WORK TO BE COMPLETED =
Your output should be everything below from the line containing "It shows tumour" down to the line containing "Frame 18 of 310", both ends included, copied exactly, with pictures left out.

• • • •

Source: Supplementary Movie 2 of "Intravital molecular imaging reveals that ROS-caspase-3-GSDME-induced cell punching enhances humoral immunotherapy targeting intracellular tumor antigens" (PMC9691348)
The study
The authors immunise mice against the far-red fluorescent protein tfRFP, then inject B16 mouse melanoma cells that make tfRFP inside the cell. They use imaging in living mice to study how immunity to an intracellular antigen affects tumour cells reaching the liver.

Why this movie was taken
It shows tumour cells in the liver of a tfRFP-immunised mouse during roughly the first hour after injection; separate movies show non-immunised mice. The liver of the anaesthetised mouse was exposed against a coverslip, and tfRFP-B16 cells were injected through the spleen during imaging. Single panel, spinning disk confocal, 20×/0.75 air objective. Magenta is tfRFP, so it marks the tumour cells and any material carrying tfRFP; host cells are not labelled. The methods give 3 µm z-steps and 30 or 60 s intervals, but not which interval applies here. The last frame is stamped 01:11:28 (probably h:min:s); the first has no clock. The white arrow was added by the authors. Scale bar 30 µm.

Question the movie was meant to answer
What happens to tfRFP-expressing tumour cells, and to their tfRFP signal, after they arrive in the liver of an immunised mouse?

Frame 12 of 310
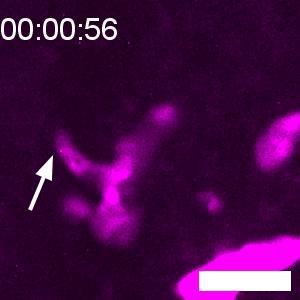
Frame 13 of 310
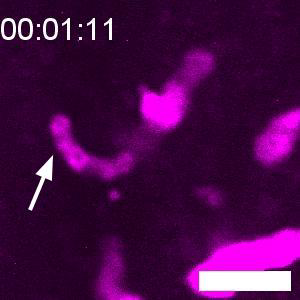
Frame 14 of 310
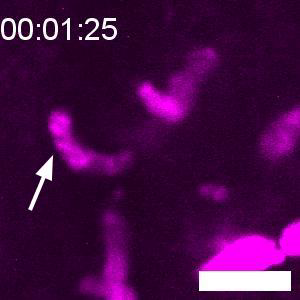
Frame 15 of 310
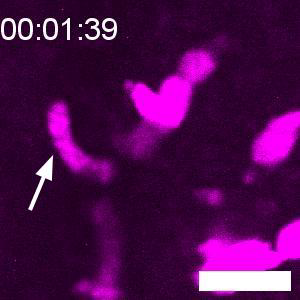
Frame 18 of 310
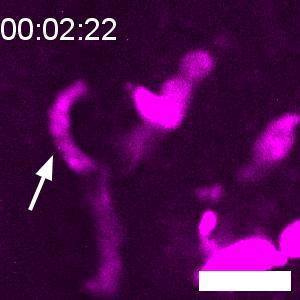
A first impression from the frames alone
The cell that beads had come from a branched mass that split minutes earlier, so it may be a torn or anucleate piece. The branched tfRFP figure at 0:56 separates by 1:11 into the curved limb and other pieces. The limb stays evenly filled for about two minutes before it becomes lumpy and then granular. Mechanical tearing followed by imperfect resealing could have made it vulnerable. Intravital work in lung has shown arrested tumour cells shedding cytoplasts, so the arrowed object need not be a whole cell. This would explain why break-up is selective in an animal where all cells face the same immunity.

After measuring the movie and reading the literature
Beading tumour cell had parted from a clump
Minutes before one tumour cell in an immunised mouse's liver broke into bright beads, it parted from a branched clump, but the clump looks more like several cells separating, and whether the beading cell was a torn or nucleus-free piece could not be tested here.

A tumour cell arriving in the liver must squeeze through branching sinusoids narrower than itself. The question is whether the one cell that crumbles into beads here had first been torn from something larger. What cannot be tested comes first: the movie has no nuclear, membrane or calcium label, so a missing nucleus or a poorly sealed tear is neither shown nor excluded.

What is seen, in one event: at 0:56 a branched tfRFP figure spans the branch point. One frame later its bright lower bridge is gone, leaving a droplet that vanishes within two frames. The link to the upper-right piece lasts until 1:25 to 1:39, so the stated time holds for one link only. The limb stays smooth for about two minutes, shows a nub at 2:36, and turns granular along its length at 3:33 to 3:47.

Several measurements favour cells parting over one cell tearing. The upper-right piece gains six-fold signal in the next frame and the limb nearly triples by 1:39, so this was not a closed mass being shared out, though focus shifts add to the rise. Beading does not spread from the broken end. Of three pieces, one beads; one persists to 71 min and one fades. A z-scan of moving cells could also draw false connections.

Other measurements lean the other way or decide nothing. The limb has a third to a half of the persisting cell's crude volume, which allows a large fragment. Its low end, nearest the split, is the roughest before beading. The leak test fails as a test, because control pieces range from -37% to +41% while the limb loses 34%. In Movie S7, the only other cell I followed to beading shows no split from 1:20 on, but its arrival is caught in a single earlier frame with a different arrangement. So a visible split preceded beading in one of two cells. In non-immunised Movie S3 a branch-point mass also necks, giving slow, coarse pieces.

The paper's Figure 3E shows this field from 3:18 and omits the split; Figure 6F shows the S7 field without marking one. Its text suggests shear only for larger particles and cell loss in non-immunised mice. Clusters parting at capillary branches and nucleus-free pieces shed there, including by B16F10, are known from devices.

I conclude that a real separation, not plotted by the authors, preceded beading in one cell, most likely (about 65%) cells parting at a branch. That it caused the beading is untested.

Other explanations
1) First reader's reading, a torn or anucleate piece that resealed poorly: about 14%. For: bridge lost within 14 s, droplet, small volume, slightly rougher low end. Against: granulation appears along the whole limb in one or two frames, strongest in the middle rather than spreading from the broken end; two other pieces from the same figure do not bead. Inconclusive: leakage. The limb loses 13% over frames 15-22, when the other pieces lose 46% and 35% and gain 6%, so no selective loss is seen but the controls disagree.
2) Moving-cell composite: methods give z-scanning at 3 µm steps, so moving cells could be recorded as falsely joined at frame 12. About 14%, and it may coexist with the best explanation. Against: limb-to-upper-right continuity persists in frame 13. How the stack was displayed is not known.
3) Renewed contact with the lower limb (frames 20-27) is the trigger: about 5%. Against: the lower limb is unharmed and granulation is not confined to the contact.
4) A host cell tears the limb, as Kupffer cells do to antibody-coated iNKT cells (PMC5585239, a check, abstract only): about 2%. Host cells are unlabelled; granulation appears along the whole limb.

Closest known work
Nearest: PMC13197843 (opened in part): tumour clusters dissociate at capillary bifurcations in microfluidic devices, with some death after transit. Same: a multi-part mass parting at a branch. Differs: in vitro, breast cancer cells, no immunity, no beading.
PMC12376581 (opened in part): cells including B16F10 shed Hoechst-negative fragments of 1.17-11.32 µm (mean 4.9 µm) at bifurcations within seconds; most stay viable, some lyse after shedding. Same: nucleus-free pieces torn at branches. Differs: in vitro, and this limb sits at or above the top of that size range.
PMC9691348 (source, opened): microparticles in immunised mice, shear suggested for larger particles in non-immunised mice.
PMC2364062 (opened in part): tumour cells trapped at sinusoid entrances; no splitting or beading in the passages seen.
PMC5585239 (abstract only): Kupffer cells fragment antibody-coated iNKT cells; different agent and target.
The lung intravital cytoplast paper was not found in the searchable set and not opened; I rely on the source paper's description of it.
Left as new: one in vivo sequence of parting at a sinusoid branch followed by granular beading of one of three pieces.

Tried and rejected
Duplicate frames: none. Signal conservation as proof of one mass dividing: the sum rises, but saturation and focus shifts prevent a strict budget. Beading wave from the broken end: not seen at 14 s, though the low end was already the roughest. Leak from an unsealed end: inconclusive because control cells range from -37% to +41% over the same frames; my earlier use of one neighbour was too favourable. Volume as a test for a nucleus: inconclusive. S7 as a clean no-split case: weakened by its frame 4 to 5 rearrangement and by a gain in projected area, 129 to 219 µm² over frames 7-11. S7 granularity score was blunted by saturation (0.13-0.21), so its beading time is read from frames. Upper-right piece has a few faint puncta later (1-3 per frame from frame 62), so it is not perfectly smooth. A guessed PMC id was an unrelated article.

• • • •

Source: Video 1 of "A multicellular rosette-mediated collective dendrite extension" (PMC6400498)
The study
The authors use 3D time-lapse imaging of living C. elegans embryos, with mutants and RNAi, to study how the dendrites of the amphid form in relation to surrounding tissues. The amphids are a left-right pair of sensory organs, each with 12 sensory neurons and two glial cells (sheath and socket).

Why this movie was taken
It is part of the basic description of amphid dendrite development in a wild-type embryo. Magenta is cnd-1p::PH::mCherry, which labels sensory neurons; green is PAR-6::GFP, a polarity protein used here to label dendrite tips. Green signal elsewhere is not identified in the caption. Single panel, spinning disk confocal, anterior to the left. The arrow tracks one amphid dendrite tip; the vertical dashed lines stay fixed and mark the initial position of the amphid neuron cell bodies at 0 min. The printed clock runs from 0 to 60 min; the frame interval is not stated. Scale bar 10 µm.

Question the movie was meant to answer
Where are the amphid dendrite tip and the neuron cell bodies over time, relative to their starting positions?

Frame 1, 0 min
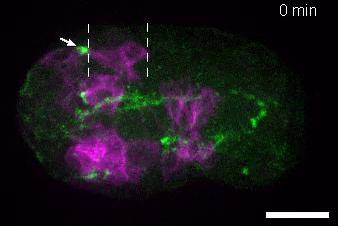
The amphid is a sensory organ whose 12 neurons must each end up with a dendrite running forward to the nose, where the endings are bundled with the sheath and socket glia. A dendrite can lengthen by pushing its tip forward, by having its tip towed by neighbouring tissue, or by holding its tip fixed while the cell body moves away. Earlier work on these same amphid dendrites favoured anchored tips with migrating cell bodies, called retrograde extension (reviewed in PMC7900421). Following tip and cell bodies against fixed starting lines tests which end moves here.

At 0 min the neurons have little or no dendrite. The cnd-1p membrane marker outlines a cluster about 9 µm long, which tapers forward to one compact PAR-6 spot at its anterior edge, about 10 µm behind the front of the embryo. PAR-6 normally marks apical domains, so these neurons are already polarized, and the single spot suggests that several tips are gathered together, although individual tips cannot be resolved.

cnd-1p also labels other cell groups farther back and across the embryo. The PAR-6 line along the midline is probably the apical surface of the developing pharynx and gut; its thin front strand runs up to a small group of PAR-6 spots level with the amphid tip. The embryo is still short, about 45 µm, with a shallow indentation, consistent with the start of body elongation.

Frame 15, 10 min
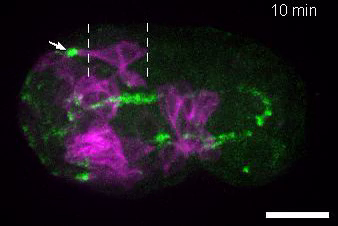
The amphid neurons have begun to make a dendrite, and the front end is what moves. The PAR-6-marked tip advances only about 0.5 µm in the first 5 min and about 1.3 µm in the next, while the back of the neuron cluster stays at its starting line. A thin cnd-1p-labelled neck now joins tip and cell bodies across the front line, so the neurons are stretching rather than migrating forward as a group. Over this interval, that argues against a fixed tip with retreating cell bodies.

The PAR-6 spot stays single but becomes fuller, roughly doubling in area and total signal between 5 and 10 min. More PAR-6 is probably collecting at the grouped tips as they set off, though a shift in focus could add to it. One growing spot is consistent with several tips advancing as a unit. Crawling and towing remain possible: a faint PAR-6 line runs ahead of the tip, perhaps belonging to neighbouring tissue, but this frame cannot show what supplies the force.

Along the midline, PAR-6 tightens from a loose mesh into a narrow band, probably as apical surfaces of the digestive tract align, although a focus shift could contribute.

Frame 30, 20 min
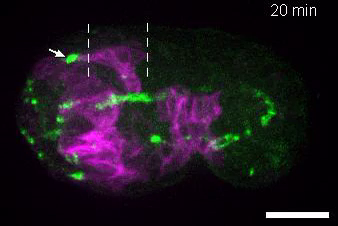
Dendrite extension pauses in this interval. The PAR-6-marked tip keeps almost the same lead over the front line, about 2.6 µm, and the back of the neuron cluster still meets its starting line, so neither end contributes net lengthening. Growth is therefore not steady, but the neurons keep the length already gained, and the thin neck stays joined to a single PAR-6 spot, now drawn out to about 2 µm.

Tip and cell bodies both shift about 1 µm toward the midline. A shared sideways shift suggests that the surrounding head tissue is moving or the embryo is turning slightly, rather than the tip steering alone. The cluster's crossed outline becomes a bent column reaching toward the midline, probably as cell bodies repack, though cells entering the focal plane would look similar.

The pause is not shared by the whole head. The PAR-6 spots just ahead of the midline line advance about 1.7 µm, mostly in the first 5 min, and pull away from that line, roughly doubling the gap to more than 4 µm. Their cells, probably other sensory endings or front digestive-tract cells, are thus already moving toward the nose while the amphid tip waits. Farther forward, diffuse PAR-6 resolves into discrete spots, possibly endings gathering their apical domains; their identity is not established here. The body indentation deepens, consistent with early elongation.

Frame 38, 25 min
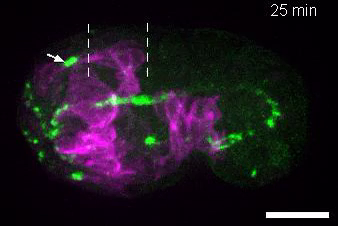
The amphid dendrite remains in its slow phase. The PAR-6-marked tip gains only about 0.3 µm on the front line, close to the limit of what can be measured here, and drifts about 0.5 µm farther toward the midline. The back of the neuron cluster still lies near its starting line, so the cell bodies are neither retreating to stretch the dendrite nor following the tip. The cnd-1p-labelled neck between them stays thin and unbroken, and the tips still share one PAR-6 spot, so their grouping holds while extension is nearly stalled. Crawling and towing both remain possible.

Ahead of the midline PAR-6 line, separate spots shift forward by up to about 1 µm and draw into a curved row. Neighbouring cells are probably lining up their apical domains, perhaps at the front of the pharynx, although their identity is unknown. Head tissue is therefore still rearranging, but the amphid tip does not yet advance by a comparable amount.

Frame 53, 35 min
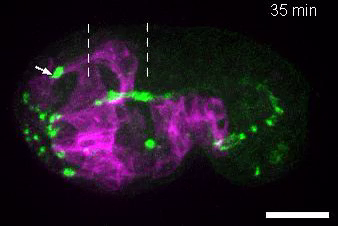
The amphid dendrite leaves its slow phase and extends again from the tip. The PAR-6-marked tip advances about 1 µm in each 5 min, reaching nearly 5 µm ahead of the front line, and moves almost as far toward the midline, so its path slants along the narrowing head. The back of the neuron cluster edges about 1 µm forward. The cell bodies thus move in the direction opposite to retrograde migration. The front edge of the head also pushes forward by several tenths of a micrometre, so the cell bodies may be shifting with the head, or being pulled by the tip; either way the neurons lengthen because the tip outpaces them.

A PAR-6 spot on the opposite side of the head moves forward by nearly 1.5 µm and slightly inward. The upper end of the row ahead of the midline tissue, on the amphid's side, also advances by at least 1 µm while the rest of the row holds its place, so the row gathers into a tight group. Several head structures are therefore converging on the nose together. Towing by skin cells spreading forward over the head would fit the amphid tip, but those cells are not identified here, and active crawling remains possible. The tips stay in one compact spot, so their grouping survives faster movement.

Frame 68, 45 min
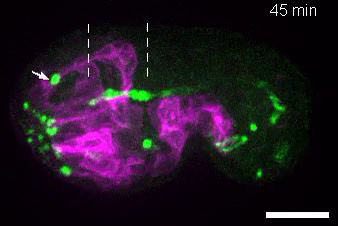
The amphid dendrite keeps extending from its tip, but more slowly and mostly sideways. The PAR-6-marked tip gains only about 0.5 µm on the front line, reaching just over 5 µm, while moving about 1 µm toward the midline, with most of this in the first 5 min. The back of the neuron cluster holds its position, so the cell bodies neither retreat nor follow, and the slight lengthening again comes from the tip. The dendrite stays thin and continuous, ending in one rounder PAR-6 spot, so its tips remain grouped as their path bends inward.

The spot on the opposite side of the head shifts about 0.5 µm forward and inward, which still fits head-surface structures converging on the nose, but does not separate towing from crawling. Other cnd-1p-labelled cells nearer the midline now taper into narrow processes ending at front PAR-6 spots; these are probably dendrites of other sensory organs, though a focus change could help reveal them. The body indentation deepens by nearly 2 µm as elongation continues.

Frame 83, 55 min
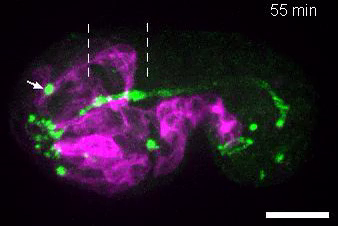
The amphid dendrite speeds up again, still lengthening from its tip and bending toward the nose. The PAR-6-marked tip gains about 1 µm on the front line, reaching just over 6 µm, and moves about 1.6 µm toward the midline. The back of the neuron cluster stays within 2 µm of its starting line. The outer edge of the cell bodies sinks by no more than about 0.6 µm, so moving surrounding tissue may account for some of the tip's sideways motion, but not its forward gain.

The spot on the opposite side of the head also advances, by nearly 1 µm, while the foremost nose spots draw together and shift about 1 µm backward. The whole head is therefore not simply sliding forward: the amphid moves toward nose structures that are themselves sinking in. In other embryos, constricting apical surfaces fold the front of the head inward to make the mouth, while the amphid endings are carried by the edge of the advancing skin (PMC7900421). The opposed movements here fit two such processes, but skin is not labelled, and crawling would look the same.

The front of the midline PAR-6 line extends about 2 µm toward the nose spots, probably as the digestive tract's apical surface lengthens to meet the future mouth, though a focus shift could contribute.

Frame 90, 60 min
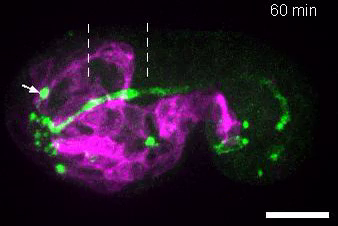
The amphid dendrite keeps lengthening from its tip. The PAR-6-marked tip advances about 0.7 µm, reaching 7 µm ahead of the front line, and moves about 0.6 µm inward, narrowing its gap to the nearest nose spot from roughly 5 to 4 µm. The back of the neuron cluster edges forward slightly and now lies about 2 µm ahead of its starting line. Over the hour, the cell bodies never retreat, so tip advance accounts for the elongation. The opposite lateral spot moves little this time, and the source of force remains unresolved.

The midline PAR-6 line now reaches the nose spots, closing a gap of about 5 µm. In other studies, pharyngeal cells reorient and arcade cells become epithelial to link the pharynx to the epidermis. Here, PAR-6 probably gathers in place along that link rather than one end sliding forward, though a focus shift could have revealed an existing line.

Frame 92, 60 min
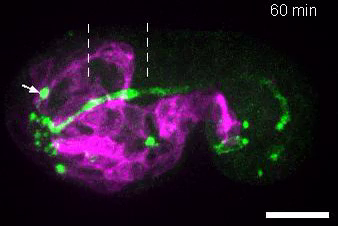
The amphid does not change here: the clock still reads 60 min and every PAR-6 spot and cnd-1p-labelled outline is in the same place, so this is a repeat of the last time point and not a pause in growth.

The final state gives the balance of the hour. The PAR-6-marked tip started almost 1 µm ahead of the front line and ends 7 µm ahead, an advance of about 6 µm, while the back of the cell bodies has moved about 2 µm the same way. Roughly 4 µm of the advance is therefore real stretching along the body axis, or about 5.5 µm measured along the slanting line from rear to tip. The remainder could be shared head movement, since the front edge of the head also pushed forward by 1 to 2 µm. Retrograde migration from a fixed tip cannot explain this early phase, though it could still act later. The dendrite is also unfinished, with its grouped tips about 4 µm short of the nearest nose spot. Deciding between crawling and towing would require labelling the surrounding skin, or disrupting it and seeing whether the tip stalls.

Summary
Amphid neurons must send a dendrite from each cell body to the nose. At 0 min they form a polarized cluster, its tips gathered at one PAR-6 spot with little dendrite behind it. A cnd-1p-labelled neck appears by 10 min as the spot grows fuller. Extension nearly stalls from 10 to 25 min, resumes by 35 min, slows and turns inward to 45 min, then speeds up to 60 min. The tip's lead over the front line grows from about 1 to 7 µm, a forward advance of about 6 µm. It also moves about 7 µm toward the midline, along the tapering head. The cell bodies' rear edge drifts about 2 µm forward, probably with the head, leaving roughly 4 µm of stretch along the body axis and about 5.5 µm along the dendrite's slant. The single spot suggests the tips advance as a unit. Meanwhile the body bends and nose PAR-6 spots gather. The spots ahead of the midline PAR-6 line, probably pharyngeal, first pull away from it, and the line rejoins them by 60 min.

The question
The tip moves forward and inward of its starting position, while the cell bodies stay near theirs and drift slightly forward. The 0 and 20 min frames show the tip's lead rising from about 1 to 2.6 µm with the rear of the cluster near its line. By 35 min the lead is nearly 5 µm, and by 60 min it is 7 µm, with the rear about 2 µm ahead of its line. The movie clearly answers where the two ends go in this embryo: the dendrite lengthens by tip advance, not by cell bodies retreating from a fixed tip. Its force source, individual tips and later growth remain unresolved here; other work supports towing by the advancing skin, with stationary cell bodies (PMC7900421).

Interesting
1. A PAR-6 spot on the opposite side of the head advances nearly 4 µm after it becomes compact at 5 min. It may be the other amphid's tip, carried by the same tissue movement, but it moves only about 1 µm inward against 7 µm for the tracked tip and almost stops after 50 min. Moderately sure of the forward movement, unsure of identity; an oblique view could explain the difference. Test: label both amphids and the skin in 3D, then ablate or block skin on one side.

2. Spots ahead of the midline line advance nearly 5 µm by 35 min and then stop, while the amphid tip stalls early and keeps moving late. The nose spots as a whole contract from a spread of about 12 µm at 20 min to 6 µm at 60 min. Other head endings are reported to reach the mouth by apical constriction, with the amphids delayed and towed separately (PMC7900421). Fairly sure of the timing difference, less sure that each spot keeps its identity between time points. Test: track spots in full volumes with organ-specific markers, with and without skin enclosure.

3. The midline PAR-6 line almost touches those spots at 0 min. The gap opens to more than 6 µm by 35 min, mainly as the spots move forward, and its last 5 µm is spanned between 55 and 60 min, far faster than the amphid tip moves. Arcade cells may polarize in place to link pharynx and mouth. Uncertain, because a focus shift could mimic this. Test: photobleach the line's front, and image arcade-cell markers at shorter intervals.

• • • •

ANSWER SPACE =
It shows tumour cells in the liver of a tfRFP-immunised mouse during roughly the first hour after injection; separate movies show non-immunised mice. The liver of the anaesthetised mouse was exposed against a coverslip, and tfRFP-B16 cells were injected through the spleen during imaging. Single panel, spinning disk confocal, 20×/0.75 air objective. Magenta is tfRFP, so it marks the tumour cells and any material carrying tfRFP; host cells are not labelled. The methods give 3 µm z-steps and 30 or 60 s intervals, but not which interval applies here. The last frame is stamped 01:11:28 (probably h:min:s); the first has no clock. The white arrow was added by the authors. Scale bar 30 µm.

Question the movie was meant to answer
What happens to tfRFP-expressing tumour cells, and to their tfRFP signal, after they arrive in the liver of an immunised mouse?

Frame 12 of 310
Frame 13 of 310
Frame 14 of 310
Frame 15 of 310
Frame 18 of 310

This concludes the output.